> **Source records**
-----

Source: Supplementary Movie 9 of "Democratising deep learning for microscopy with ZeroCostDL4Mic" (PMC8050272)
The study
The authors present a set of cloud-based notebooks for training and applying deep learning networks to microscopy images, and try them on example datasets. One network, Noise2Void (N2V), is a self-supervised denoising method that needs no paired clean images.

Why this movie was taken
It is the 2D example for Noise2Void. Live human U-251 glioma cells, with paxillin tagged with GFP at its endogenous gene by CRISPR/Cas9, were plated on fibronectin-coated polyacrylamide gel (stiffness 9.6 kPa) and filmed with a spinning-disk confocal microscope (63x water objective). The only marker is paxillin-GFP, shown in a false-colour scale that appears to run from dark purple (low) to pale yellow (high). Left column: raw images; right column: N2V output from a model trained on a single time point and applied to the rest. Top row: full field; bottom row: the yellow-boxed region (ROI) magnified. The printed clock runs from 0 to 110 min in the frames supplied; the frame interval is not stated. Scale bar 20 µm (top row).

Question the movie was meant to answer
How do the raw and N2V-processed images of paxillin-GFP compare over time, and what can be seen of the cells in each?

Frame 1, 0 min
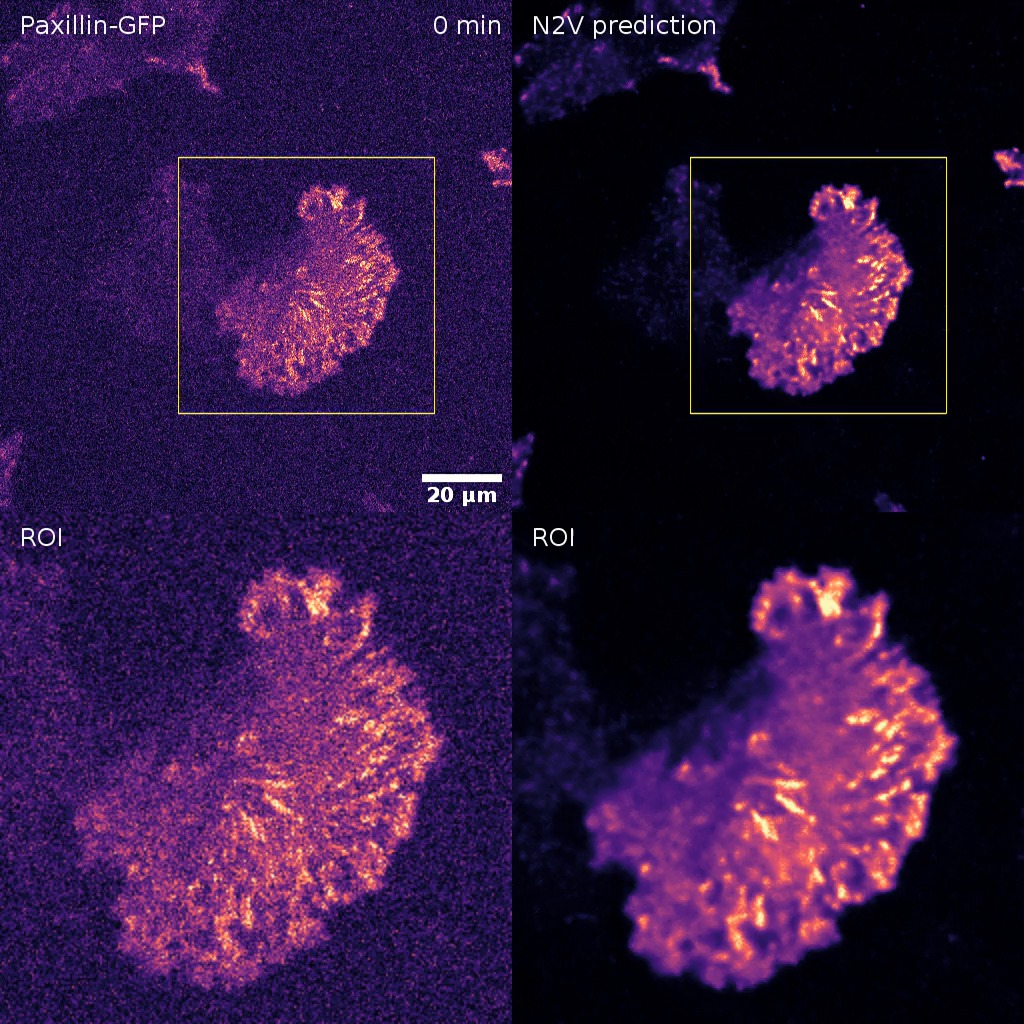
U-251 glioma cells grip fibronectin on this gel through integrins, and paxillin is one of the adaptors recruited to the integrins' cytoplasmic tails, helping connect them to actin and to FAK/Src signalling. In migrating cells generally, small adhesions form beneath an actin-driven protrusion; some disassemble, while others elongate along the actin as myosin pulls on it. Because the tag sits on the endogenous gene, paxillin is not overexpressed, but the signal is weak. The movie tests whether N2V can recover adhesions from such noisy images as they change.

The central cell, about 50 µm across, is well spread and looks polarised. Paxillin concentrates in many short, roughly radial streaks along its broad convex margin, as expected if actin pulls inward there, with longer plaques further in that are probably older. The opposite, concave side has few adhesions and may be the rear, though one frame cannot show direction. Loops of paxillin around dark centres in the protruding lobe and near the margin could be adhesions ringing small ruffles or podosome-like structures. The haze between adhesions is probably unbound cytoplasmic paxillin. A far dimmer sheet abuts the concave side; it could be a neighbour with lower expression or incomplete editing, or a poorly adherent part of the same cell.

The streaks are already discernible in the raw image; N2V makes their outlines clearer, but its finest texture needs checking against the raw data.

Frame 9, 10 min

-----

> **Work order**
Leaving every image behind, repeat the data in full and exactly.

> **Response**
Source: Supplementary Movie 9 of "Democratising deep learning for microscopy with ZeroCostDL4Mic" (PMC8050272)
The study
The authors present a set of cloud-based notebooks for training and applying deep learning networks to microscopy images, and try them on example datasets. One network, Noise2Void (N2V), is a self-supervised denoising method that needs no paired clean images.

Why this movie was taken
It is the 2D example for Noise2Void. Live human U-251 glioma cells, with paxillin tagged with GFP at its endogenous gene by CRISPR/Cas9, were plated on fibronectin-coated polyacrylamide gel (stiffness 9.6 kPa) and filmed with a spinning-disk confocal microscope (63x water objective). The only marker is paxillin-GFP, shown in a false-colour scale that appears to run from dark purple (low) to pale yellow (high). Left column: raw images; right column: N2V output from a model trained on a single time point and applied to the rest. Top row: full field; bottom row: the yellow-boxed region (ROI) magnified. The printed clock runs from 0 to 110 min in the frames supplied; the frame interval is not stated. Scale bar 20 µm (top row).

Question the movie was meant to answer
How do the raw and N2V-processed images of paxillin-GFP compare over time, and what can be seen of the cells in each?

Frame 1, 0 min
U-251 glioma cells grip fibronectin on this gel through integrins, and paxillin is one of the adaptors recruited to the integrins' cytoplasmic tails, helping connect them to actin and to FAK/Src signalling. In migrating cells generally, small adhesions form beneath an actin-driven protrusion; some disassemble, while others elongate along the actin as myosin pulls on it. Because the tag sits on the endogenous gene, paxillin is not overexpressed, but the signal is weak. The movie tests whether N2V can recover adhesions from such noisy images as they change.

The central cell, about 50 µm across, is well spread and looks polarised. Paxillin concentrates in many short, roughly radial streaks along its broad convex margin, as expected if actin pulls inward there, with longer plaques further in that are probably older. The opposite, concave side has few adhesions and may be the rear, though one frame cannot show direction. Loops of paxillin around dark centres in the protruding lobe and near the margin could be adhesions ringing small ruffles or podosome-like structures. The haze between adhesions is probably unbound cytoplasmic paxillin. A far dimmer sheet abuts the concave side; it could be a neighbour with lower expression or incomplete editing, or a poorly adherent part of the same cell.

The streaks are already discernible in the raw image; N2V makes their outlines clearer, but its finest texture needs checking against the raw data.

Frame 9, 10 min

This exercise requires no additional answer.